## Records from a dataset
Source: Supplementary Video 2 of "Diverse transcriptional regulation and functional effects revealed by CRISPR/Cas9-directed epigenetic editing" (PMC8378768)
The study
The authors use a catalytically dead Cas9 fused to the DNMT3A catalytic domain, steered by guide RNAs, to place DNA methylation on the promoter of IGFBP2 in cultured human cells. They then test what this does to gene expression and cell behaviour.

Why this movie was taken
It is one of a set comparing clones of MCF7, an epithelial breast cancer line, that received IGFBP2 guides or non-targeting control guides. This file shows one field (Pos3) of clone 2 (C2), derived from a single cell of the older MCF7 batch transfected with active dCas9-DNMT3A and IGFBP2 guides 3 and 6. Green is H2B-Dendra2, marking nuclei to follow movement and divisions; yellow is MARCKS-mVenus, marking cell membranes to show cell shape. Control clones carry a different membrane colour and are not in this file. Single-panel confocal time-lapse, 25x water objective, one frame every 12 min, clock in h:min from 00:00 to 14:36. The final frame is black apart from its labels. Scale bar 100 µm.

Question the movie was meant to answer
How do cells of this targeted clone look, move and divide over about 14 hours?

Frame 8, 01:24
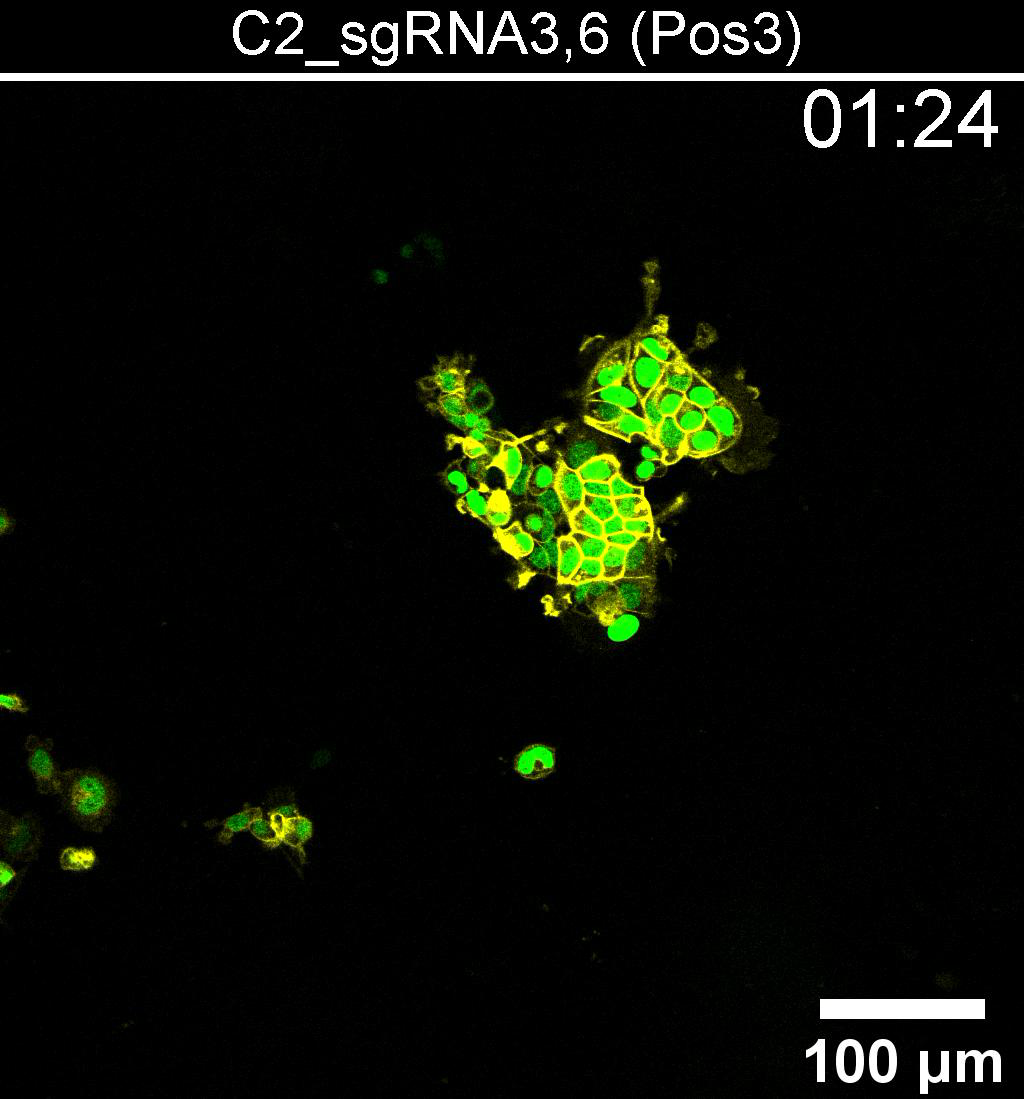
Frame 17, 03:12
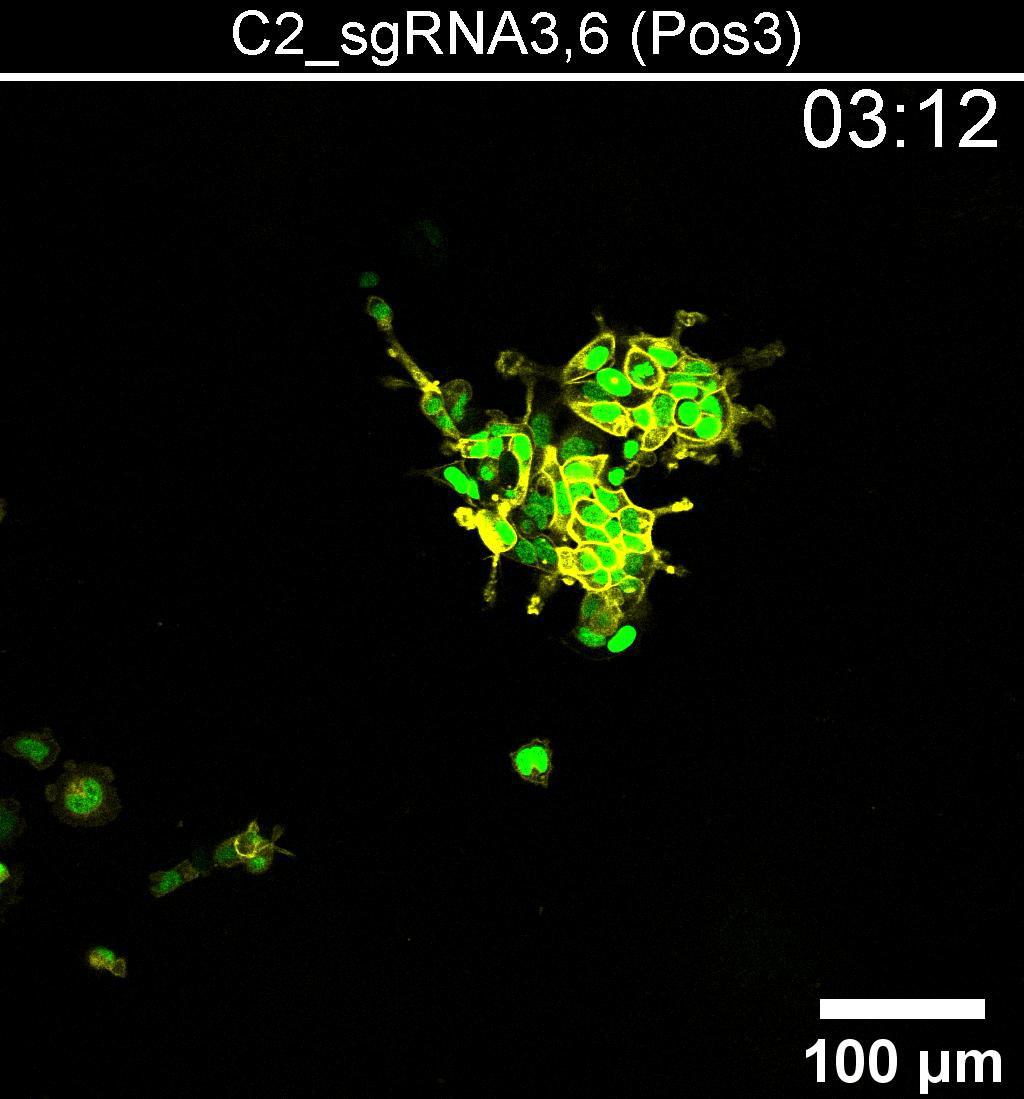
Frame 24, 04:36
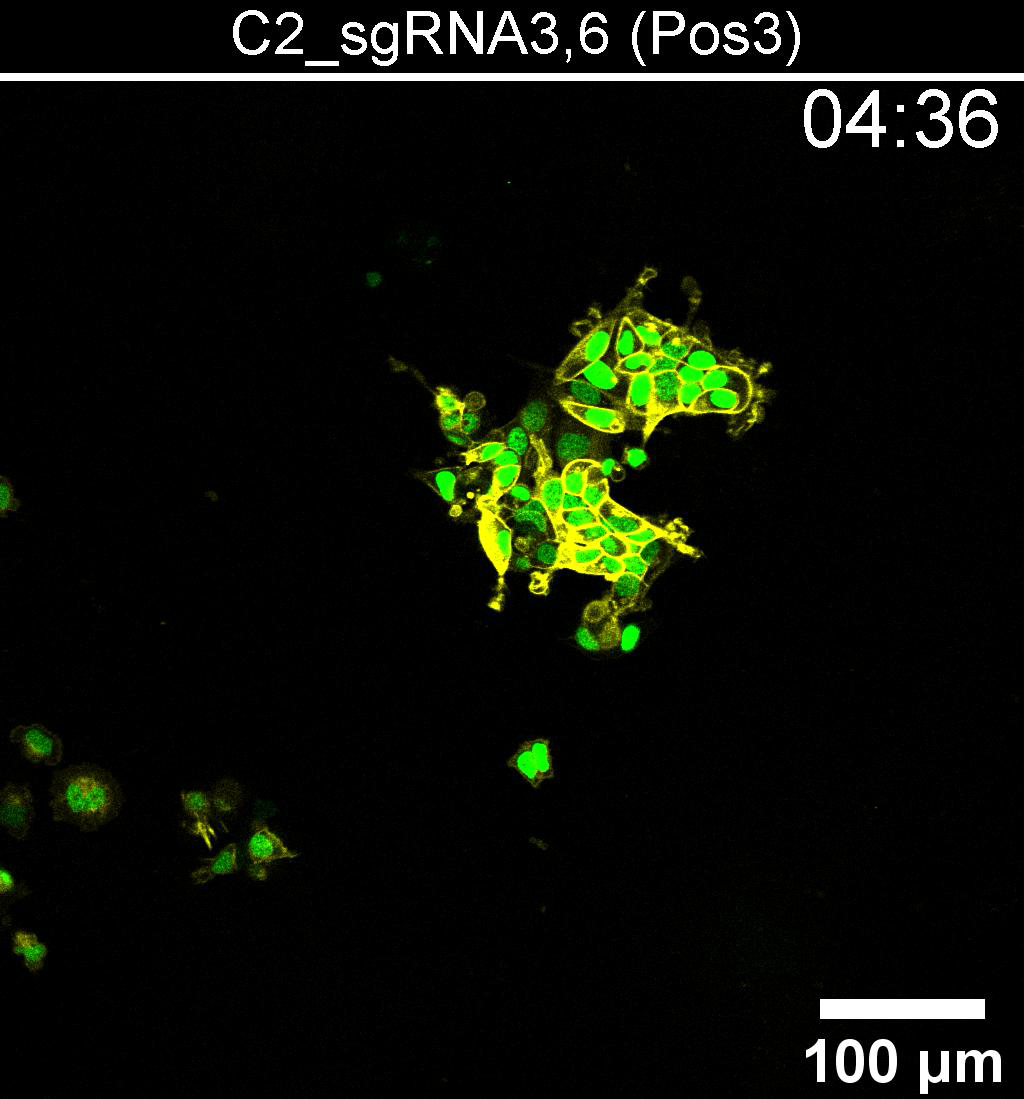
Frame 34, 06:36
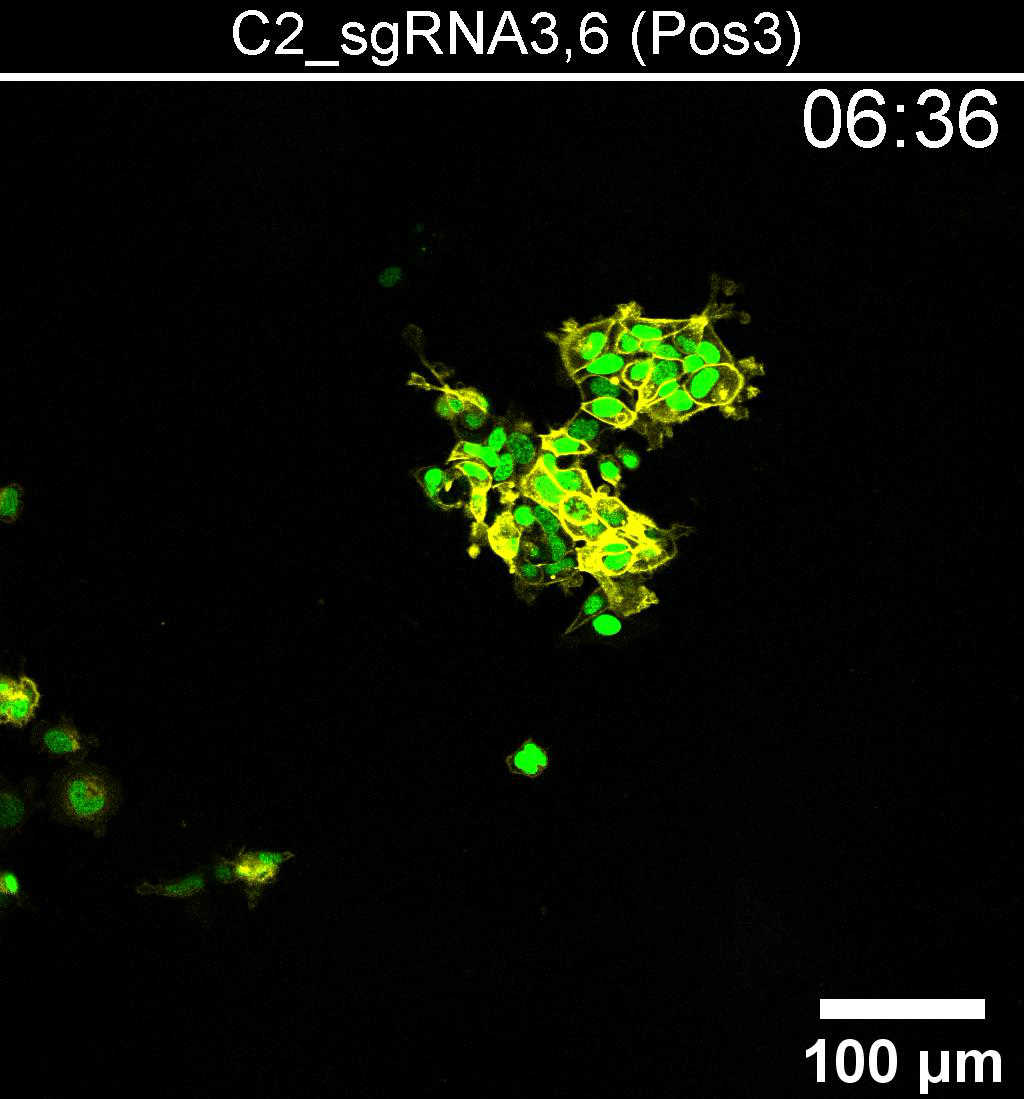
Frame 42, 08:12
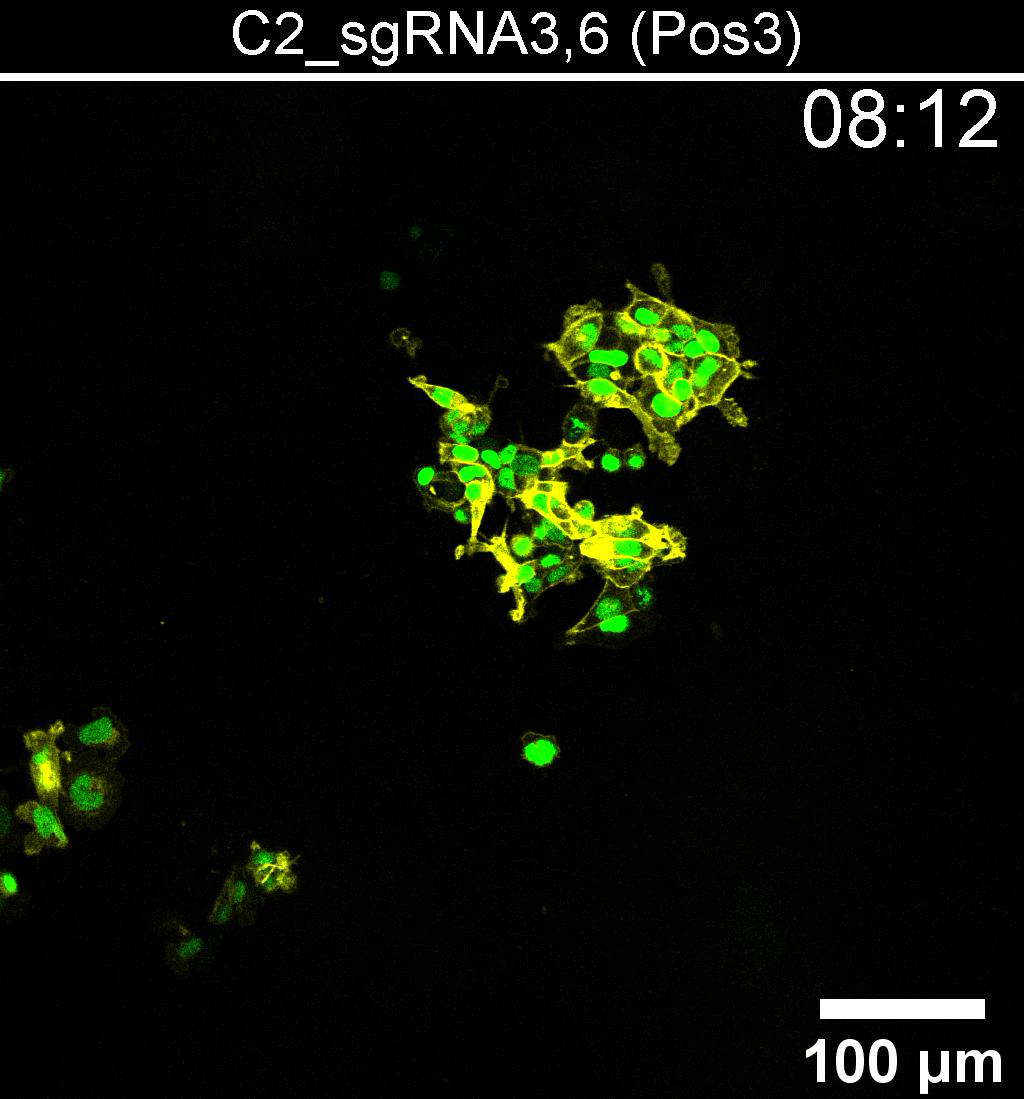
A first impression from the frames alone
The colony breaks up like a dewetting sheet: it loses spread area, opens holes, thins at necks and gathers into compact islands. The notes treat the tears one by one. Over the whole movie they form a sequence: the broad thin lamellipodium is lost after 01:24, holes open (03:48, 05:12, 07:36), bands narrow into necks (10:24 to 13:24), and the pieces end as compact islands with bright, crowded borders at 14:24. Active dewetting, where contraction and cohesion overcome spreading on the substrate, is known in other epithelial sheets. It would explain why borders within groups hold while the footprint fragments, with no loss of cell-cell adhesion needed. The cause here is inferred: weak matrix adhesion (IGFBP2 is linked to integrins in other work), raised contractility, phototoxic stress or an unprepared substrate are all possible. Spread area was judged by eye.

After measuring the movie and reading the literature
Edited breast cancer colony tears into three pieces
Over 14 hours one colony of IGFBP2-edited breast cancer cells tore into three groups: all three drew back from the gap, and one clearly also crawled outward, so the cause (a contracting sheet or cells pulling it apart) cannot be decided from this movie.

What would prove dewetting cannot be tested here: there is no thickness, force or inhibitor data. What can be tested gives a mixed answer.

## The task
Lines from the one above containing "It is one of" down to the one containing "Frame 42, 08:12" should be transcribed exactly, with both ends kept and no pictures.

## Answer section
It is one of a set comparing clones of MCF7, an epithelial breast cancer line, that received IGFBP2 guides or non-targeting control guides. This file shows one field (Pos3) of clone 2 (C2), derived from a single cell of the older MCF7 batch transfected with active dCas9-DNMT3A and IGFBP2 guides 3 and 6. Green is H2B-Dendra2, marking nuclei to follow movement and divisions; yellow is MARCKS-mVenus, marking cell membranes to show cell shape. Control clones carry a different membrane colour and are not in this file. Single-panel confocal time-lapse, 25x water objective, one frame every 12 min, clock in h:min from 00:00 to 14:36. The final frame is black apart from its labels. Scale bar 100 µm.

Question the movie was meant to answer
How do cells of this targeted clone look, move and divide over about 14 hours?

Frame 8, 01:24
Frame 17, 03:12
Frame 24, 04:36
Frame 34, 06:36
Frame 42, 08:12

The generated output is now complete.